In a brief aside Professor Davies explained the significance of the bicycle to the paper’s title. Ramsay used this method of transport to travel between his home at 12 Arundel Gardens and UCL, a journey which he recorded as taking 18 minutes. Ramsay’s choice of transport reflected his personality, with Frederick Donnan famously commenting that ‘what an ordinary, very active man would do on a Monday, Sir William Ramsay did on a Saturday afternoon’. Professor Davies highlighted the significance of Ramsay’s work for chemistry at UCL. This not only included his research achievements but also the chemists that he produced: twenty-eight professors, thirteen Fellows of the Royal Society and three Nobel Prize winners all benefited from Ramsay’s expertise. The Nobel Prize winners included Frederick Soddy who worked with Ramsay at UCL on radium emanation and together they obtained another gas, radon. This discovery completed the new group of the periodic table and underlined Ramsay’s status as a great experimenter who could design new apparatus to further the course of chemical knowledge.

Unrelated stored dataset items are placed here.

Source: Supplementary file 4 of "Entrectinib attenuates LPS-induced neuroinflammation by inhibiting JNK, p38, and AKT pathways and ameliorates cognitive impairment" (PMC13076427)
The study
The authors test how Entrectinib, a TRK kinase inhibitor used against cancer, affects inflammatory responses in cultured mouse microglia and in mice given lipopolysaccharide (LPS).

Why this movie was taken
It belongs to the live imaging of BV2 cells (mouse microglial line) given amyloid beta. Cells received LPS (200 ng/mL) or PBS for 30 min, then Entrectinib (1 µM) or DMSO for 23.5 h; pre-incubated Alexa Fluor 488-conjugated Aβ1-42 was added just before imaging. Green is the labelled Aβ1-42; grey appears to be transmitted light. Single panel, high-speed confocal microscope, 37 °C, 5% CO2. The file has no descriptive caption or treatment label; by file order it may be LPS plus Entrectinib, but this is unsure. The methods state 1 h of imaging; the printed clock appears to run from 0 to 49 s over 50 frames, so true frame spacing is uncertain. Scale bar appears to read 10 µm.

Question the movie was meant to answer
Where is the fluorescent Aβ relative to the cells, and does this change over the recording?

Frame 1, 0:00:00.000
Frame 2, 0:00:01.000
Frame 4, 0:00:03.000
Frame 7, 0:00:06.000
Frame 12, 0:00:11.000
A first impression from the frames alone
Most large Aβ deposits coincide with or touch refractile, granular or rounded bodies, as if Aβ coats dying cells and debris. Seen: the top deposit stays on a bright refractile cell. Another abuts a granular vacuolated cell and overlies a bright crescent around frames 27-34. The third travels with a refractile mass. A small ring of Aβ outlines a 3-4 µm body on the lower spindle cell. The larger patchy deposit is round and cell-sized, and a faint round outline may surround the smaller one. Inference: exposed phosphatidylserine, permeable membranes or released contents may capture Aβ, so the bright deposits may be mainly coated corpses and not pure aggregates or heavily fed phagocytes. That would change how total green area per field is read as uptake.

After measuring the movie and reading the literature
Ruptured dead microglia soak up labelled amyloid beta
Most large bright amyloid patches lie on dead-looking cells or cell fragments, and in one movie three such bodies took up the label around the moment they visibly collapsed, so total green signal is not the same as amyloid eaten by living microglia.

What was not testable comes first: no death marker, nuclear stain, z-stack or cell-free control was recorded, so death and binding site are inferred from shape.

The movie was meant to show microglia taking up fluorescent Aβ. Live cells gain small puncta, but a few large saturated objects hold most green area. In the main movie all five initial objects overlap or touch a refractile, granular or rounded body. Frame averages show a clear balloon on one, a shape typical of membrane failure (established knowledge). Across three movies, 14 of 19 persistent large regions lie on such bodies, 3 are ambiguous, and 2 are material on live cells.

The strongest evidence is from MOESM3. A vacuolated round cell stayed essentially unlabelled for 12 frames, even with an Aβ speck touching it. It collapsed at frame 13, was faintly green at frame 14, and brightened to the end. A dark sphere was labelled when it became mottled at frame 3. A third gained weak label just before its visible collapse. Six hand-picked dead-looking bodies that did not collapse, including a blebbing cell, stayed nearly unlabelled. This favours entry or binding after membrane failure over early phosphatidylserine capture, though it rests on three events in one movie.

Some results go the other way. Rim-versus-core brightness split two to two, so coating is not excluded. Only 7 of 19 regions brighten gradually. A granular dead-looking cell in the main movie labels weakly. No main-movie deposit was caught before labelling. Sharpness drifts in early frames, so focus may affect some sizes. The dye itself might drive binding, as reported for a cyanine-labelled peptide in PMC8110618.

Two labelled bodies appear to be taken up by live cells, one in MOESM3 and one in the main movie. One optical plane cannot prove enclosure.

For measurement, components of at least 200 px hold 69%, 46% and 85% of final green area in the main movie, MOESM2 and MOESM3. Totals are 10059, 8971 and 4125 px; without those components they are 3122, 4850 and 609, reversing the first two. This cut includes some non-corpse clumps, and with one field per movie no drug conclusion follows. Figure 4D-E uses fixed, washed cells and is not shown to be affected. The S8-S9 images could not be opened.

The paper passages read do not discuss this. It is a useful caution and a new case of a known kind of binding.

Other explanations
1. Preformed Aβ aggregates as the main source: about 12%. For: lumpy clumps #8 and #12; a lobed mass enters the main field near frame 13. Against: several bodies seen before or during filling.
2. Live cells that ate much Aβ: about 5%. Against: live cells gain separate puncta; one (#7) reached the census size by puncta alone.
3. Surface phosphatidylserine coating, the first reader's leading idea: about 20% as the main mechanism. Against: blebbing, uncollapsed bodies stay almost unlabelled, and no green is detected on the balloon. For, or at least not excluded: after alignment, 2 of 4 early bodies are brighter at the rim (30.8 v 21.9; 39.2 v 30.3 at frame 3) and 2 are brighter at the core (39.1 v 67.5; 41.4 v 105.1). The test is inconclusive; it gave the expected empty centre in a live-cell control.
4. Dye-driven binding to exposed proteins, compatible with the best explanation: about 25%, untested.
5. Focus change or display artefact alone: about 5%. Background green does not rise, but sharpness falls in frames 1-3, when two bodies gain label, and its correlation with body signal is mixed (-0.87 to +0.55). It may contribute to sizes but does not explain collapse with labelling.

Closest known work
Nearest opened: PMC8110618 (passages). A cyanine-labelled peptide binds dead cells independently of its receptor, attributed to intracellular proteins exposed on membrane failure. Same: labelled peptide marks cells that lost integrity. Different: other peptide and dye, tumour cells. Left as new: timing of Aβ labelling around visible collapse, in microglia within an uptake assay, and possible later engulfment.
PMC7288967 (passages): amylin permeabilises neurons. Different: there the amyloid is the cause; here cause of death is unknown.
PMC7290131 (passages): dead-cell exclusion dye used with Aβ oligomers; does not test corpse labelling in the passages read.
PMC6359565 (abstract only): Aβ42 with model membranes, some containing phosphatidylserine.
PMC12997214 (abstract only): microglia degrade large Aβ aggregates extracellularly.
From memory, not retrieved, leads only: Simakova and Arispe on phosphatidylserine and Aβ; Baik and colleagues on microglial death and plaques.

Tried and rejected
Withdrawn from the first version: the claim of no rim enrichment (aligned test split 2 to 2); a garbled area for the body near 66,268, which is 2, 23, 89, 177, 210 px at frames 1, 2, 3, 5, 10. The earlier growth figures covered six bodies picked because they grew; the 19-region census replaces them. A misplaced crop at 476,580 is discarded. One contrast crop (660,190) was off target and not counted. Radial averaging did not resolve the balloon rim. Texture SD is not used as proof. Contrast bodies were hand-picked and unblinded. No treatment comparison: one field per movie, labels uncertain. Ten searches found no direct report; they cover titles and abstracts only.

As part of the commemorations of Ramsay’s Nobel Prize various artefacts such as his Nobel Prize Medal and Citation, in addition to apparatus constructed by him for his work on the noble gases were on display in the lecture theatre. At the end of Professor Davies’ lecture, the audience moved to the Slade School of Art (the former site of the UCL chemistry laboratories) where a Royal Society of Chemistry Historic Chemical Landmark Plaque was unveiled by UCL Provost Professor Malcolm Grant.